In seiner Botschaft für die zweite Beratung setzt sich der Regierungsrat aber über diesen Beschluss hinweg und beantragt erneut eine zwingende Beteiligung der öffentlichen Hand an der Finanzierung der Krippenangebote. Das bringt die Gemeindeammänner in Rage.

In einem Schreiben an alle Mitglieder des Grossen Rats untermauert die Gemeindeammänner-Vereinigung, dass sie eine gesetzliche Regelung grundsätzlich ablehnt. Mit der doppelten Freiwilligkeit, also einer unverbindlichen Kann-Formulierung sowohl für das Krippenangebot an sich wie für die Beteiligung an dessen Finanzierung, könnten die Gemeinden zwar noch leben. Aber dafür bräuchte es gar kein neues Gesetz, damit würde nichts geregelt, das über den Status quo hinaus ginge.
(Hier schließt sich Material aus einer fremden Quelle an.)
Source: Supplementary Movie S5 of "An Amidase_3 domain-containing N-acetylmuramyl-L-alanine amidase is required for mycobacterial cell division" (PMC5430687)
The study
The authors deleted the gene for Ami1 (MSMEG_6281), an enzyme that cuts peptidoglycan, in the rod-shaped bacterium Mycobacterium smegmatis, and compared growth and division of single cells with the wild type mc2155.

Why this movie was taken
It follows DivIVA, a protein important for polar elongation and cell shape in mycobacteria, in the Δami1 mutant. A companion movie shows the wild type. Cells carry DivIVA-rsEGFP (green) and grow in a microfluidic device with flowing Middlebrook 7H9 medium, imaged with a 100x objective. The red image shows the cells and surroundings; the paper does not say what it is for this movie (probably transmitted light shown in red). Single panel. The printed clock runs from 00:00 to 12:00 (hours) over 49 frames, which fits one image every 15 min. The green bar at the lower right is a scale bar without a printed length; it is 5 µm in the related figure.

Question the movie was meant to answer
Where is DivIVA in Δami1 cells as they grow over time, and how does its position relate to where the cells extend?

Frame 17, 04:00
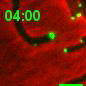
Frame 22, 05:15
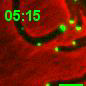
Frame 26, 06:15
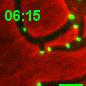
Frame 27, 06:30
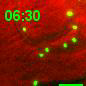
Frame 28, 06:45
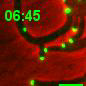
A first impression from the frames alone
DivIVA sites appear at nearly regular intervals of about one cell length along the branching rod. Seen: the first side site appears about 4 µm behind the tip at 03:45, the second lies about 5 µm behind the first, and a third, band-like site on the rear arm from about 07:30 lies about 5 µm behind the second (taking the bar as 5 µm). The notes do not report this spacing. Inference: the sites may mark successive division positions in an undivided chain, with two becoming branches instead of separating. This would favour a failed-septum origin over random side-wall nucleation, but three intervals in one cell are few.

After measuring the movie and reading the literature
Evenly spaced DivIVA spots, but misjudged scale
In one branching mutant bacterium, three new spots of the growth-pole protein DivIVA leave two nearly equal gaps, but the gaps are shorter than a normal cell, the one comparable mutant cell has unequal gaps, and whether the spots mark failed division sites cannot be told from the movie.

The test that would settle where these sites come from, a wall or FtsZ label in the same cell, cannot be run here, and equal spacing failed in the one other cell that could be measured.

Mycobacteria grow at their poles, and DivIVA marks where a pole is or will be. In this one Δami1 cell, DivIVA spots appear on an undivided rod and two become branches. The first reader noted nearly equal gaps of 'about one cell length' and suggested failed divisions.

The three spots are real: first seen at 03:45, 04:30 and 07:15, above their earlier background. The two fixed gaps average 4.87 and 4.83 nominal units, though single frames differ by up to 10%. Tip to site 1 is no fixed gap: it nearly doubles.

The length is doubtful. Fig. 3 gives the bar as 5 µm, the movie legend 2 µm. With 5 µm the rods would be twice as wide as in the other movies. Rod and spot widths suggest values between, so the gap is about 2-3.5 µm. Independent of the bar, it is 3.4 rod widths, against 5.5-6.6 for the halves of one dividing wild-type cell. It is not a normal cell length.

In S4 the two gaps differ 1.5- to 1.7-fold. Two equal gaps arise by chance in 1.5-5% of random placements, and in 4-14% with a moderate minimum distance. The clock hides part of the rod, and a possible fourth spot is farther away.

Origin is open. For side-wall placement, the authors' reading of this cell: sites 1 and 2 lie off-axis on opposite sides, and the base of branch 1 is free of DivIVA from 05:45 to 08:45, unlike S4, where a spot stays at the septum. Against it: sites 1 and 2 are briefly longer across the rod near onset; the gap lies within the septal S4 range; and the paper's septal and polar counts, 165 and 61, already make up all 226 branched cells, leaving no count for the side-wall class. Site 3 is band-like in some frames but drifts off-axis. I put non-septal at about 0.5 and septal at 0.4.

Septal branching is known from the source and from RipA loss, 203 of 223 branches. What is left is an unreported spacing in one cell and a late streak at one branch base, of untested nature. I score it low.

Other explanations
1. Failed-septum chain (first reader). For: 165 of 226 branched cells in the source; 91% (203/223) of branches next to septa after RipA depletion; chains of 3-8 cells in 2-16 µm; the S5 gap falls in the S4 range; 3 FtsZ ring gaps paired by eye in S7 are about 2.8, 3.1 and 4.2 µm, or 3.7-5.3 rod widths (from a check coordinates), just above the S5 value of 3.4; brief cross-rod elongation of sites 1 and 2 at onset. Against: both foci off-axis, no retained base focus at branch 1. An old septum without DivIVA cannot be excluded. About 0.4. Equal spacing itself does not favour it: the cell with clearly septal sites (S4) is the unequal one.
2. Streptomyces-like splitting of the tip focus. For: bright tip, site 1 the nearest. Against: site 1 appears about 19 px behind with no intermediate spot, and later sites lie farther back; tip saturation limits the test. About 0.05.
3. Artefact (overlap, focus, codec). Sites 1 and 2 persist and grow branches; site 3 is seen for 7 frames beside the clock. About 0.05, mainly for site 3.

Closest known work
PMC5430687 (source, opened): the same cell, sites and branches, with both septal and non-septal origins described; spacing not given.
PMC2262848 (opened at passages), the nearest other paper: RipA-depleted M. smegmatis forms branched chains with periodic septa, and 91% of branches start next to septa. The same idea as the proposed inference, with a membrane stain; different enzyme, and the passages read show no DivIVA time-lapse.
PMC3297577 (opened at passages): Streptomyces branch spacing measured and modelled with tip-focus splitting; notes that tip distance changes while branch spacing is fixed. Different organism; splitting not seen here.
PMC3438161 (abstract only): septum placement in M. smegmatis.
Left as new: two gap lengths in one cell, and a possible late DivIVA streak at one branch base.

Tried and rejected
Counting tip-site 1 as a fixed gap (it grows). Trusting the 5 µm bar (a check and rod widths); spot widths point to an intermediate scale, so 2 µm is not proved either. Regularity from two gaps (weak). Equal spacing in S4 (unequal). My first statement that site 1 is never elongated across the rod was wrong at frame 16 and is withdrawn; so is calling site 3 a band without reserve. Not done: spacing in further Δami1 cells, the base of branch 2, a numerical off-axis measure in S4, automated FtsZ spacing.

Der Regierungsrat ignoriere in seiner Botschaft einfach die Ergebnisse der ersten Beratung im Parlament, begründet Renate Gautschy, Präsidentin der Ammännervereinigung, die Intervention bei den Grossratsmitgliedern. «Die Gemeinden wollen selbst bestimmen, ob und in welcher Form die Schaffung eines entsprechenden Angebots der familienergänzenden Kinderbetreuung sinnvoll und tragbar ist, ein Gesetz ist nicht notwendig», heisst es im Brief an die Parlamentarier.

Hauptsächlich geht es natürlich um die zu erwartenden Kostenfolgen. «In sechs Jahren Zwängerei wurden immer wieder andere Zahlen herumgeboten, die Vorlage ist unglaubwürdig», sagt Renate Gautschy. Dass sich 70 Prozent der Gemeinden schon in der Vernehmlassung gegen die gesetzliche Regelung ausgesprochen haben, müsse Konsequenzen haben, fordert sie.
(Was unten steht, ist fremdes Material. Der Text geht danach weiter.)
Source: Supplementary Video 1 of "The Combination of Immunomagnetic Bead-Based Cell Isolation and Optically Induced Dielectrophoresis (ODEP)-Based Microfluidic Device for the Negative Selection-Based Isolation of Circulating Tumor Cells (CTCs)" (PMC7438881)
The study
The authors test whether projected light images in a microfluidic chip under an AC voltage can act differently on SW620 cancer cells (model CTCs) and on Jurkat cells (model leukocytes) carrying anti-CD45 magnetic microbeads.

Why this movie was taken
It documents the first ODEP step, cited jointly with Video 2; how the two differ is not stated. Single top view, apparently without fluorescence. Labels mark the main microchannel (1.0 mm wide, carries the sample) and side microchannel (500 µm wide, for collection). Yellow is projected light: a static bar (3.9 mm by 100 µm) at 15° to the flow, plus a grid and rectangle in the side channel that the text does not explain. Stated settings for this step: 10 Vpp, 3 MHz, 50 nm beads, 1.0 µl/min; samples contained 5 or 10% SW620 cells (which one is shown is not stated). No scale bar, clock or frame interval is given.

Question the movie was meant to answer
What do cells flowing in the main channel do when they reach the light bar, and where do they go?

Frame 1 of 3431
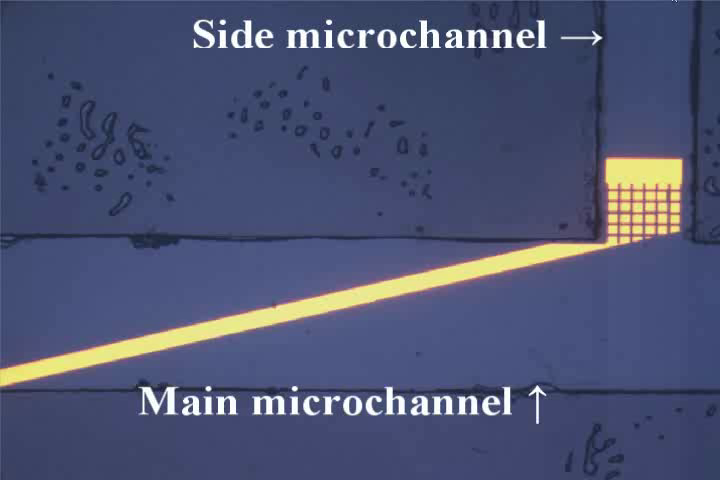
The system is a mixed suspension of SW620 colorectal cancer cells and Jurkat T cells, the latter carrying anti-CD45 beads because leukocytes display CD45 and carcinoma cells generally do not. In devices like this, light makes a photoconductive floor locally conductive, so the AC field becomes uneven at the edge of the light. Each cell polarises there according to its membrane capacitance, cytoplasmic conductivity and size. At megahertz frequencies in low-conductivity medium, viable mammalian cells are usually drawn toward light. That pull grows roughly with radius cubed while drag grows with radius, so larger cells are held better. Size alone need not favour the cancer cells here: related studies measured SW620 at about 10.5 µm [PMC6266761] and Jurkat at about 14 µm with or without beads, with no significant bead effect on the pull [PMC10745986]. The test is whether a held cell slides along the slanted bar into the side microchannel while a weakly held one crosses it and stays in the main stream.

At this moment the sorter is set but has essentially no visible load. The bar crosses the main microchannel obliquely and ends at the side-channel mouth, where the grid probably receives diverted cells. Only a few faint specks lie in the main channel, too indistinct to call cells or to assign a type, and no cells are seen gathered on the light. The outlined blobs outside the channels belong to the chip. A single frame cannot show flow or confirm that the voltage is on.

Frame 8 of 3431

Für den Fall, dass der Grosse Rat an der Gesetzesregelung festhält, prophezeien die Gemeindeammänner in ihrem Schreiben sogar eine Verschlechterung für die bestehenden Angebote. Heute würden grössere Unternehmungen eigene Betreuungsangebote betreiben oder sich daran beteiligen. Mit einer gesetzlichen Verpflichtung für die Gemeinden müsse davon ausgegangen werden, dass sich einige aus den bisherigen Engagements zurückziehen.